Schon als Kleinkind bekommt Joe die Kälte in einer auf Liebe gegründeten Beziehung vorgeführt. Sexuelles Vergnügen dagegen ist bei ihr früh positiv besetzt. Ihr erster, ernüchternd stumpfer Intimkontakt mit einem Mann setzt ein lebensbestimmendes Trauma. Ihre Fähigkeit zu lieben läßt sie verkümmern; mehr noch, sie rechtfertigt dies vor sich selbst, indem sie die Liebe für absurd erklärt, im Gegensatz zur Erotik. Fortan lebt sie ihre Sexualität bis zum zwanghaften Exzess aus.

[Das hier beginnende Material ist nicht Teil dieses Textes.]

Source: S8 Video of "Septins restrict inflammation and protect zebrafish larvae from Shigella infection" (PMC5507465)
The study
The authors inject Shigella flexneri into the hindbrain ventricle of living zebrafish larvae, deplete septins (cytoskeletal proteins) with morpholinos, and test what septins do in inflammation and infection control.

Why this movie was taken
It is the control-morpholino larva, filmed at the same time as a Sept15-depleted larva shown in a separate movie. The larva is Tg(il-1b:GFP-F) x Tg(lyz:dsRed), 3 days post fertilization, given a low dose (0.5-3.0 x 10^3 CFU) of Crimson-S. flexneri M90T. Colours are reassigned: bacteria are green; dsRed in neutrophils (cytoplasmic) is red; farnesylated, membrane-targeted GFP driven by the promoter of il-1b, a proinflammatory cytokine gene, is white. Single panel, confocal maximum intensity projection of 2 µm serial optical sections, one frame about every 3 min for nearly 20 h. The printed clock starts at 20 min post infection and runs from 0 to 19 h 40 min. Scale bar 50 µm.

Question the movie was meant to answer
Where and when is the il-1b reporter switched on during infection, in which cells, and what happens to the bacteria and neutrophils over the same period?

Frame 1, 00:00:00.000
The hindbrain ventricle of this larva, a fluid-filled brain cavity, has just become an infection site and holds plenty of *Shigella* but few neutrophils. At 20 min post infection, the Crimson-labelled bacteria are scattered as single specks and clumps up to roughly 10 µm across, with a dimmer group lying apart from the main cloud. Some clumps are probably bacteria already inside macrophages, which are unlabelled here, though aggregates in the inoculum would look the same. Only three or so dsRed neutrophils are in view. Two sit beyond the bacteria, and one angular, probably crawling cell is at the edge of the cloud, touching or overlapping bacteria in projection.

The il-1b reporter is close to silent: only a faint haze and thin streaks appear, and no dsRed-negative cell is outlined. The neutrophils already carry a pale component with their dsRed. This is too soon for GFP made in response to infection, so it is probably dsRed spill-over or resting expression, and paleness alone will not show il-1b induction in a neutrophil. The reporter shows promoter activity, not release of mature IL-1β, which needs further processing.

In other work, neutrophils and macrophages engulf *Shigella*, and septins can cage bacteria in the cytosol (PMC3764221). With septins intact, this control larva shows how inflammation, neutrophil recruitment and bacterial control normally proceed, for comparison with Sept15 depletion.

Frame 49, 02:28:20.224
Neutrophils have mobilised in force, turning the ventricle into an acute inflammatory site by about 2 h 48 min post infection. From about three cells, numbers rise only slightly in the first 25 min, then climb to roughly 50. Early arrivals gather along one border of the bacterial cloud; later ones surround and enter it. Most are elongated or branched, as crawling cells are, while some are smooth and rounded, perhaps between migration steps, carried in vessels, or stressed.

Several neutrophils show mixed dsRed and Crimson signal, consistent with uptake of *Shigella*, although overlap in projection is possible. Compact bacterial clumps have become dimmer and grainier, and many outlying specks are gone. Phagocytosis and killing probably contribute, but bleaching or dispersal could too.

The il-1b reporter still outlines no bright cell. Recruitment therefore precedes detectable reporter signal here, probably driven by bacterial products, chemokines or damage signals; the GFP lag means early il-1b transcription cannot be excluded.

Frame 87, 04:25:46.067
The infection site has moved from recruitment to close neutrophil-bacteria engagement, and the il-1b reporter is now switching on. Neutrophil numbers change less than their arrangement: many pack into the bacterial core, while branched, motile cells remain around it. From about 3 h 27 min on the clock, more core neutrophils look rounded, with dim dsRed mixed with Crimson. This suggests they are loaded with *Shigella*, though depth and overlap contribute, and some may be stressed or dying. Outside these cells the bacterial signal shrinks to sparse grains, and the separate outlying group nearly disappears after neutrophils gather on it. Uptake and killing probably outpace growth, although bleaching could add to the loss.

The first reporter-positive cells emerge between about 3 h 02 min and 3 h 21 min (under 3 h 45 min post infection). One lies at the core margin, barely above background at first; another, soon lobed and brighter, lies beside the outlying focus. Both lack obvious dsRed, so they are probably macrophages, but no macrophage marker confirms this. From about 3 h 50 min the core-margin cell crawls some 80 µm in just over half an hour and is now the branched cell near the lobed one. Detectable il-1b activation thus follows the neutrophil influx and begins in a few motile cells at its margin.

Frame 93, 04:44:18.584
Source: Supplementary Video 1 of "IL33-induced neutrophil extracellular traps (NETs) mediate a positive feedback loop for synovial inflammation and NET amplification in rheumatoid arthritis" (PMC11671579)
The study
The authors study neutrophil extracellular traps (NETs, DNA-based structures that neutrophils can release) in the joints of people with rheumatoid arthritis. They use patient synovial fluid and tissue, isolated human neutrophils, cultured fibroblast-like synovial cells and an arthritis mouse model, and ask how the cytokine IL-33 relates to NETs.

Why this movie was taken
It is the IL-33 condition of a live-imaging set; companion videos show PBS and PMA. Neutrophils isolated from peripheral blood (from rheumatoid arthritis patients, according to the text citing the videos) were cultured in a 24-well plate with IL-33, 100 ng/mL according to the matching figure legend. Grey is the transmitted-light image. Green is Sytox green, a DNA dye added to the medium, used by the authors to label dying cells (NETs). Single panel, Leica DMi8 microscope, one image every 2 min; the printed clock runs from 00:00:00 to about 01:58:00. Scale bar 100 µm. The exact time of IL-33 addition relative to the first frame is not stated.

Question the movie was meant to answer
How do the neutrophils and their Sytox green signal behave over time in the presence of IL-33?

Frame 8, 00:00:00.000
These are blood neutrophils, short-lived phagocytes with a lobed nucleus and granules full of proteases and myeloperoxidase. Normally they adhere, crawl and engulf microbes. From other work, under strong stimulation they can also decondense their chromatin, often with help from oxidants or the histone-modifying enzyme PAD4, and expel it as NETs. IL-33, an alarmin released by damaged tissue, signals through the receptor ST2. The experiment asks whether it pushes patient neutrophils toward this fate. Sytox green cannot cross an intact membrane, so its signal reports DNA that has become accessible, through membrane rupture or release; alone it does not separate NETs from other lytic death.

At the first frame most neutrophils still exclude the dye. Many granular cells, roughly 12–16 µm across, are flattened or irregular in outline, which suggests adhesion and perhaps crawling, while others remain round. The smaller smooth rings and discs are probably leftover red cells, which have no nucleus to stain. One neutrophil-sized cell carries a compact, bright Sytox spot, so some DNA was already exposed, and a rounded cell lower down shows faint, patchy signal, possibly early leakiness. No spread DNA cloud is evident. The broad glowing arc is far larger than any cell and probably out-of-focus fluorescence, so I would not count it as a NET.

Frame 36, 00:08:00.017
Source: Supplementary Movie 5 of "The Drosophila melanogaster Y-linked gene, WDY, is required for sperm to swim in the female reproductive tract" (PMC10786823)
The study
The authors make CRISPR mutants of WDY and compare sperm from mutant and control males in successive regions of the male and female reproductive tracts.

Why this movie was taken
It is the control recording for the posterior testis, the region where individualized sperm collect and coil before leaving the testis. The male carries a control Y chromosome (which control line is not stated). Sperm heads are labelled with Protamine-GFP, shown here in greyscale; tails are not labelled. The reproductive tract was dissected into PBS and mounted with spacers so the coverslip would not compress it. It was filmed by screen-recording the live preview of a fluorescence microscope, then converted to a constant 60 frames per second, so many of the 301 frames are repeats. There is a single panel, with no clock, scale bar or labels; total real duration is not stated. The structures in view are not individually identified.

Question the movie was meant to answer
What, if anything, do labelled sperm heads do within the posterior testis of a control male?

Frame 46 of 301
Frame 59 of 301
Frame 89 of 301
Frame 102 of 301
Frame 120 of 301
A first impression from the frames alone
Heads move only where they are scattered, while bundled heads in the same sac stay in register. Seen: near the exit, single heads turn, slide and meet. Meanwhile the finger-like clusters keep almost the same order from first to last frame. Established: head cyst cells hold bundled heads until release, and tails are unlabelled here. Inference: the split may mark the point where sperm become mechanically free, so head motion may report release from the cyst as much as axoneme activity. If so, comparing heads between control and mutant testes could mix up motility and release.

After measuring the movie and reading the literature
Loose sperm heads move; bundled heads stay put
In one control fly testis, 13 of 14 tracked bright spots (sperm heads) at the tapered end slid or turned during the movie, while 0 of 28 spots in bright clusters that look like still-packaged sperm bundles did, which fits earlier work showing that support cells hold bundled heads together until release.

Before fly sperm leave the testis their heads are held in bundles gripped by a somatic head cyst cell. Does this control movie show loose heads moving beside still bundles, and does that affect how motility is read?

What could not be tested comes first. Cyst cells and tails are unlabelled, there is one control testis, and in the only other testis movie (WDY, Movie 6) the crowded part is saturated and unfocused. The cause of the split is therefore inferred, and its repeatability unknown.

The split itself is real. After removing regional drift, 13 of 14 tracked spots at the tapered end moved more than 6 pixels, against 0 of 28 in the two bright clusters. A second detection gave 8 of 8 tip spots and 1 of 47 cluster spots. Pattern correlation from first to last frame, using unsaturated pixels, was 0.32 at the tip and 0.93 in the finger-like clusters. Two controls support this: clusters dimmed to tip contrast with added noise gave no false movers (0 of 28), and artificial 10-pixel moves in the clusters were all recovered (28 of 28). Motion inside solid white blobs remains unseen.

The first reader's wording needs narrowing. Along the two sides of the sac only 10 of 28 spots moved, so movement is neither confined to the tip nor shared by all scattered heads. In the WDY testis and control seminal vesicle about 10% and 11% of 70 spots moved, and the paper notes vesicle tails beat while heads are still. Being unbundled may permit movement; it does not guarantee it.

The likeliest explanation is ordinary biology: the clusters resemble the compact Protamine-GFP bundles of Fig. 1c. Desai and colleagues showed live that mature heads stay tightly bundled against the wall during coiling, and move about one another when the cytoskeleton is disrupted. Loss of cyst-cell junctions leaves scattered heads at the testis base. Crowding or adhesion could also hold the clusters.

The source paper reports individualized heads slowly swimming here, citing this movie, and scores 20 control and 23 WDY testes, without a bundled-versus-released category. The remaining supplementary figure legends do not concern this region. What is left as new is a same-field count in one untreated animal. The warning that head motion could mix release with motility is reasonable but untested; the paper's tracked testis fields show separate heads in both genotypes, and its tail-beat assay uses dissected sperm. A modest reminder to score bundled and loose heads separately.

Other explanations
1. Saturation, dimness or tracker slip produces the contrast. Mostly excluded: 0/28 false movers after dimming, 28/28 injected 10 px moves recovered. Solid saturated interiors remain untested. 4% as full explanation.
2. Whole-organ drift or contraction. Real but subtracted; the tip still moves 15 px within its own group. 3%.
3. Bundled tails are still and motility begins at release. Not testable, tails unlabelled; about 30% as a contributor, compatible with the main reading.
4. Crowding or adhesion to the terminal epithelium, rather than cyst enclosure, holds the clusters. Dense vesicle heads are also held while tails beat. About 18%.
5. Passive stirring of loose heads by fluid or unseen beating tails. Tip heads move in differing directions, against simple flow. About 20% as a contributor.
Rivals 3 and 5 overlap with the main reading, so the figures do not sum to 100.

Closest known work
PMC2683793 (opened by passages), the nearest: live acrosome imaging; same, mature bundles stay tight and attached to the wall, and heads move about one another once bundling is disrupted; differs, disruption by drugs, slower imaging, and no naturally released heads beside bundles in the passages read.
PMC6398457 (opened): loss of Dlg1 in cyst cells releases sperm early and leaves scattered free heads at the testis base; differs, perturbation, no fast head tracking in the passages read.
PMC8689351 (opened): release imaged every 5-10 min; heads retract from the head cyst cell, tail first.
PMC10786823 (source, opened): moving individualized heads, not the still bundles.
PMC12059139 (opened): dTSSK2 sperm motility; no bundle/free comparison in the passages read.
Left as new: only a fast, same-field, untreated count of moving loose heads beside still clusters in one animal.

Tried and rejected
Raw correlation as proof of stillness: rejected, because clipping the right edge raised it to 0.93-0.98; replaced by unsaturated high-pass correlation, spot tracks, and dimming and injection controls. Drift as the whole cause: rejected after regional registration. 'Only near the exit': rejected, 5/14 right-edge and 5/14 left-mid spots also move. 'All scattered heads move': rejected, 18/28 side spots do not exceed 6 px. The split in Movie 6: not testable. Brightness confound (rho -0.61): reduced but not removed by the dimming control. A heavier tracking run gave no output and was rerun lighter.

Von Trier zieht einen eleganten, anspruchsvollen Dialog über die Polarisierung von Liebe und Erotik als Ergebnis gestörter Persönlichkeitsentwicklung auf. Joes verstörende Schilderungen weiß Seligman durch verblüffende Analogien aus Kunst und Wissenschaft zu spiegeln, die von Triers Kamera und Schnitt virtuos verarbeiten. Favoriten bei der Paarung durch Dekonstruktion einer Fuge von Bach zu erklären – nicht schlecht. Auf diese Weise ist der Film künstlerisch gelungen; ohne diesen Kunstgriff wäre er wohl zu drastisch. Die explizite Zurschaustellung teils sehr unästhetischer Ansichten bringt für sich jedenfalls weder Erkenntnis- noch Lustgewinn. Deswegen auch nicht leicht zu verdauen; indes hatte ich einen völlig unzugänglichen Film erwartet und bin nun doch positiv überrascht worden.